Restate each of the lines below word for word and drop every picture.

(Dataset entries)
□ □ □ □
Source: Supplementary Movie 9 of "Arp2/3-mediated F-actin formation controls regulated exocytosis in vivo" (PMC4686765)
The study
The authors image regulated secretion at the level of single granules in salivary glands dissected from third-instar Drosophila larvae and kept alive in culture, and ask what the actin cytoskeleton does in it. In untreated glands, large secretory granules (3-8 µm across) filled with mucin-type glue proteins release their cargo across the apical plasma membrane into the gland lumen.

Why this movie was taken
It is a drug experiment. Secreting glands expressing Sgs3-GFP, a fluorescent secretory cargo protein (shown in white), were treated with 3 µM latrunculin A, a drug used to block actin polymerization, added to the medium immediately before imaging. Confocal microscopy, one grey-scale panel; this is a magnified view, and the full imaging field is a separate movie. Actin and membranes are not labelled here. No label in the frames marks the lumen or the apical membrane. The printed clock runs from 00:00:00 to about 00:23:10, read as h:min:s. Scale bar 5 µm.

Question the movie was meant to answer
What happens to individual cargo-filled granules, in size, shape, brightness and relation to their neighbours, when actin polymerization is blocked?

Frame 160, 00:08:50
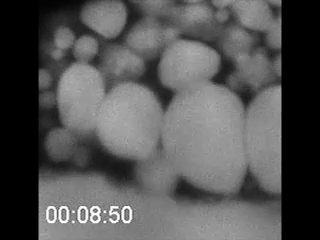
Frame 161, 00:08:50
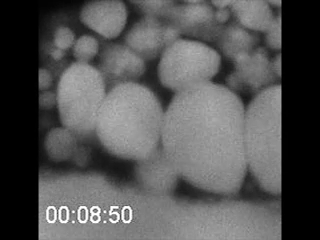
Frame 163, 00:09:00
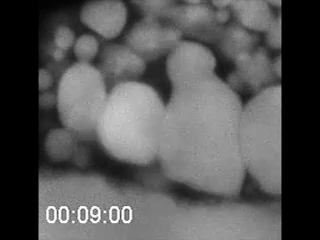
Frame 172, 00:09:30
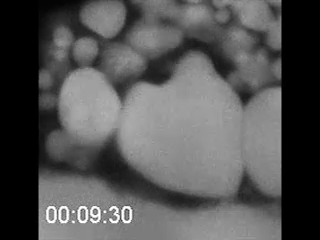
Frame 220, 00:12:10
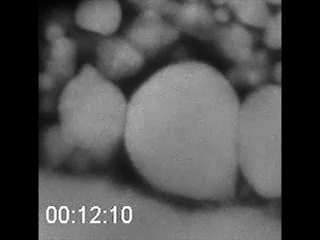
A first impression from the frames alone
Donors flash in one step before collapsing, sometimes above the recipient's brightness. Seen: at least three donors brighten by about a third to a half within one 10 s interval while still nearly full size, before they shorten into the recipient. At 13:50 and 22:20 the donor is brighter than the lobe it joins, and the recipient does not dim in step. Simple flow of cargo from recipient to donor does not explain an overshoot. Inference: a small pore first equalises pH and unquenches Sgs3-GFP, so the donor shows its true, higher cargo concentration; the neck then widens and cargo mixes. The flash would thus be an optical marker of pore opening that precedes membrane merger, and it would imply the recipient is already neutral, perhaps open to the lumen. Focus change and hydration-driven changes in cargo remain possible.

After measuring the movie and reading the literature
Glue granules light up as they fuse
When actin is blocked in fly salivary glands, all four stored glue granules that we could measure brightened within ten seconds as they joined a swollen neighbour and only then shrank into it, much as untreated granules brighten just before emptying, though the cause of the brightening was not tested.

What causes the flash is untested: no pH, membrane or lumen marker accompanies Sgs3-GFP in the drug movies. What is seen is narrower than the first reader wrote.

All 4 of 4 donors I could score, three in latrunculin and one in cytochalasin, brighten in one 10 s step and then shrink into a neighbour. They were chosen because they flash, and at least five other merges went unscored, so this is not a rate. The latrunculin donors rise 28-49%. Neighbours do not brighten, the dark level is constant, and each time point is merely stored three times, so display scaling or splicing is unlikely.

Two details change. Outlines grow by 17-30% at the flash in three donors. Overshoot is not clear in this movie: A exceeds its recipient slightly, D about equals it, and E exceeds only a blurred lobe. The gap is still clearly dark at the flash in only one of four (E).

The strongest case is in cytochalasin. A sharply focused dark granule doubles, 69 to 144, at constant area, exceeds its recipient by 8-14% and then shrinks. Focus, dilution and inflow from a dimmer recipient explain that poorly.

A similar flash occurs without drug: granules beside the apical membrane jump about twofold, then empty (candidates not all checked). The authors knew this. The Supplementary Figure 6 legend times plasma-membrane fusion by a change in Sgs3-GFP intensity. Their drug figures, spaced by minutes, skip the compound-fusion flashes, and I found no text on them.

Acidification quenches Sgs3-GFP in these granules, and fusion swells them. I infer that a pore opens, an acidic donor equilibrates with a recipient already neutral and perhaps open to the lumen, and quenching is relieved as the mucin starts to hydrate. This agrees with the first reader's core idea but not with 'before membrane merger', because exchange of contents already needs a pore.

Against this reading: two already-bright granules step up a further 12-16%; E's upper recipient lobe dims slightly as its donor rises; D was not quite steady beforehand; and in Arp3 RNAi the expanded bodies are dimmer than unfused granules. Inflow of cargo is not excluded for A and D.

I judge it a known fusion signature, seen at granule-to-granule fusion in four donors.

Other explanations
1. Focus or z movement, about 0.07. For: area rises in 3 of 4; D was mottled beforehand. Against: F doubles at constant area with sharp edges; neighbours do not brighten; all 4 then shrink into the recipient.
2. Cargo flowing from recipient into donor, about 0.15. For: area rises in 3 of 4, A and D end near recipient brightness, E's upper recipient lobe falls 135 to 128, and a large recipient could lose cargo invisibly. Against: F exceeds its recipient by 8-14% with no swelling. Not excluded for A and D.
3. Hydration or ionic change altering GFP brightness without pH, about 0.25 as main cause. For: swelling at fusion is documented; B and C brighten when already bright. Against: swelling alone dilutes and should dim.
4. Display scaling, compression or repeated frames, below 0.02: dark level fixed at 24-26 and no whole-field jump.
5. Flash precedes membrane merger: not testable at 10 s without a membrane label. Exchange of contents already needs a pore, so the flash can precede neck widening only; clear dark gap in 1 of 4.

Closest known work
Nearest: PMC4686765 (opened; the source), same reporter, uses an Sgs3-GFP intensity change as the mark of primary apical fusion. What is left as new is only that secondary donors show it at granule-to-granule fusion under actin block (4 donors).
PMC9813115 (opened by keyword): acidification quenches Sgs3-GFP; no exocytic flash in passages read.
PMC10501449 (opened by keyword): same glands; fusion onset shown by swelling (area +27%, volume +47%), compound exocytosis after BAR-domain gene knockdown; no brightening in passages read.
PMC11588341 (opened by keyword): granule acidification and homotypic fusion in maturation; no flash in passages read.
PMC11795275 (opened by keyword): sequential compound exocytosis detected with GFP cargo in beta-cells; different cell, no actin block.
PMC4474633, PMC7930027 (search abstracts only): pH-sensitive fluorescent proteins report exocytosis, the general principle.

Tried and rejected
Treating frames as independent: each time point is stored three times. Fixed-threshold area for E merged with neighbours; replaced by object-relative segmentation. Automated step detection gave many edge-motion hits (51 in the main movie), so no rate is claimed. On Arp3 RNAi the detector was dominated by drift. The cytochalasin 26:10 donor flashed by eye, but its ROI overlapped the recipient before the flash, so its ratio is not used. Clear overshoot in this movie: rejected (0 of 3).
□ □ □ □
[WRITTEN SOLUTION]
Source: Supplementary Movie 9 of "Arp2/3-mediated F-actin formation controls regulated exocytosis in vivo" (PMC4686765)
The study
The authors image regulated secretion at the level of single granules in salivary glands dissected from third-instar Drosophila larvae and kept alive in culture, and ask what the actin cytoskeleton does in it. In untreated glands, large secretory granules (3-8 µm across) filled with mucin-type glue proteins release their cargo across the apical plasma membrane into the gland lumen.

Why this movie was taken
It is a drug experiment. Secreting glands expressing Sgs3-GFP, a fluorescent secretory cargo protein (shown in white), were treated with 3 µM latrunculin A, a drug used to block actin polymerization, added to the medium immediately before imaging. Confocal microscopy, one grey-scale panel; this is a magnified view, and the full imaging field is a separate movie. Actin and membranes are not labelled here. No label in the frames marks the lumen or the apical membrane. The printed clock runs from 00:00:00 to about 00:23:10, read as h:min:s. Scale bar 5 µm.

Question the movie was meant to answer
What happens to individual cargo-filled granules, in size, shape, brightness and relation to their neighbours, when actin polymerization is blocked?

Frame 160, 00:08:50
Frame 161, 00:08:50
Frame 163, 00:09:00
Frame 172, 00:09:30
Frame 220, 00:12:10
A first impression from the frames alone
Donors flash in one step before collapsing, sometimes above the recipient's brightness. Seen: at least three donors brighten by about a third to a half within one 10 s interval while still nearly full size, before they shorten into the recipient. At 13:50 and 22:20 the donor is brighter than the lobe it joins, and the recipient does not dim in step. Simple flow of cargo from recipient to donor does not explain an overshoot. Inference: a small pore first equalises pH and unquenches Sgs3-GFP, so the donor shows its true, higher cargo concentration; the neck then widens and cargo mixes. The flash would thus be an optical marker of pore opening that precedes membrane merger, and it would imply the recipient is already neutral, perhaps open to the lumen. Focus change and hydration-driven changes in cargo remain possible.

After measuring the movie and reading the literature
Glue granules light up as they fuse
When actin is blocked in fly salivary glands, all four stored glue granules that we could measure brightened within ten seconds as they joined a swollen neighbour and only then shrank into it, much as untreated granules brighten just before emptying, though the cause of the brightening was not tested.

What causes the flash is untested: no pH, membrane or lumen marker accompanies Sgs3-GFP in the drug movies. What is seen is narrower than the first reader wrote.

All 4 of 4 donors I could score, three in latrunculin and one in cytochalasin, brighten in one 10 s step and then shrink into a neighbour. They were chosen because they flash, and at least five other merges went unscored, so this is not a rate. The latrunculin donors rise 28-49%. Neighbours do not brighten, the dark level is constant, and each time point is merely stored three times, so display scaling or splicing is unlikely.

Two details change. Outlines grow by 17-30% at the flash in three donors. Overshoot is not clear in this movie: A exceeds its recipient slightly, D about equals it, and E exceeds only a blurred lobe. The gap is still clearly dark at the flash in only one of four (E).

The strongest case is in cytochalasin. A sharply focused dark granule doubles, 69 to 144, at constant area, exceeds its recipient by 8-14% and then shrinks. Focus, dilution and inflow from a dimmer recipient explain that poorly.

A similar flash occurs without drug: granules beside the apical membrane jump about twofold, then empty (candidates not all checked). The authors knew this. The Supplementary Figure 6 legend times plasma-membrane fusion by a change in Sgs3-GFP intensity. Their drug figures, spaced by minutes, skip the compound-fusion flashes, and I found no text on them.

Acidification quenches Sgs3-GFP in these granules, and fusion swells them. I infer that a pore opens, an acidic donor equilibrates with a recipient already neutral and perhaps open to the lumen, and quenching is relieved as the mucin starts to hydrate. This agrees with the first reader's core idea but not with 'before membrane merger', because exchange of contents already needs a pore.

Against this reading: two already-bright granules step up a further 12-16%; E's upper recipient lobe dims slightly as its donor rises; D was not quite steady beforehand; and in Arp3 RNAi the expanded bodies are dimmer than unfused granules. Inflow of cargo is not excluded for A and D.

I judge it a known fusion signature, seen at granule-to-granule fusion in four donors.

Other explanations
1. Focus or z movement, about 0.07. For: area rises in 3 of 4; D was mottled beforehand. Against: F doubles at constant area with sharp edges; neighbours do not brighten; all 4 then shrink into the recipient.
2. Cargo flowing from recipient into donor, about 0.15. For: area rises in 3 of 4, A and D end near recipient brightness, E's upper recipient lobe falls 135 to 128, and a large recipient could lose cargo invisibly. Against: F exceeds its recipient by 8-14% with no swelling. Not excluded for A and D.
3. Hydration or ionic change altering GFP brightness without pH, about 0.25 as main cause. For: swelling at fusion is documented; B and C brighten when already bright. Against: swelling alone dilutes and should dim.
4. Display scaling, compression or repeated frames, below 0.02: dark level fixed at 24-26 and no whole-field jump.
5. Flash precedes membrane merger: not testable at 10 s without a membrane label. Exchange of contents already needs a pore, so the flash can precede neck widening only; clear dark gap in 1 of 4.

Closest known work
Nearest: PMC4686765 (opened; the source), same reporter, uses an Sgs3-GFP intensity change as the mark of primary apical fusion. What is left as new is only that secondary donors show it at granule-to-granule fusion under actin block (4 donors).
PMC9813115 (opened by keyword): acidification quenches Sgs3-GFP; no exocytic flash in passages read.
PMC10501449 (opened by keyword): same glands; fusion onset shown by swelling (area +27%, volume +47%), compound exocytosis after BAR-domain gene knockdown; no brightening in passages read.
PMC11588341 (opened by keyword): granule acidification and homotypic fusion in maturation; no flash in passages read.
PMC11795275 (opened by keyword): sequential compound exocytosis detected with GFP cargo in beta-cells; different cell, no actin block.
PMC4474633, PMC7930027 (search abstracts only): pH-sensitive fluorescent proteins report exocytosis, the general principle.

Tried and rejected
Treating frames as independent: each time point is stored three times. Fixed-threshold area for E merged with neighbours; replaced by object-relative segmentation. Automated step detection gave many edge-motion hits (51 in the main movie), so no rate is claimed. On Arp3 RNAi the detector was dominated by drift. The cytochalasin 26:10 donor flashed by eye, but its ROI overlapped the recipient before the flash, so its ratio is not used. Clear overshoot in this movie: rejected (0 of 3).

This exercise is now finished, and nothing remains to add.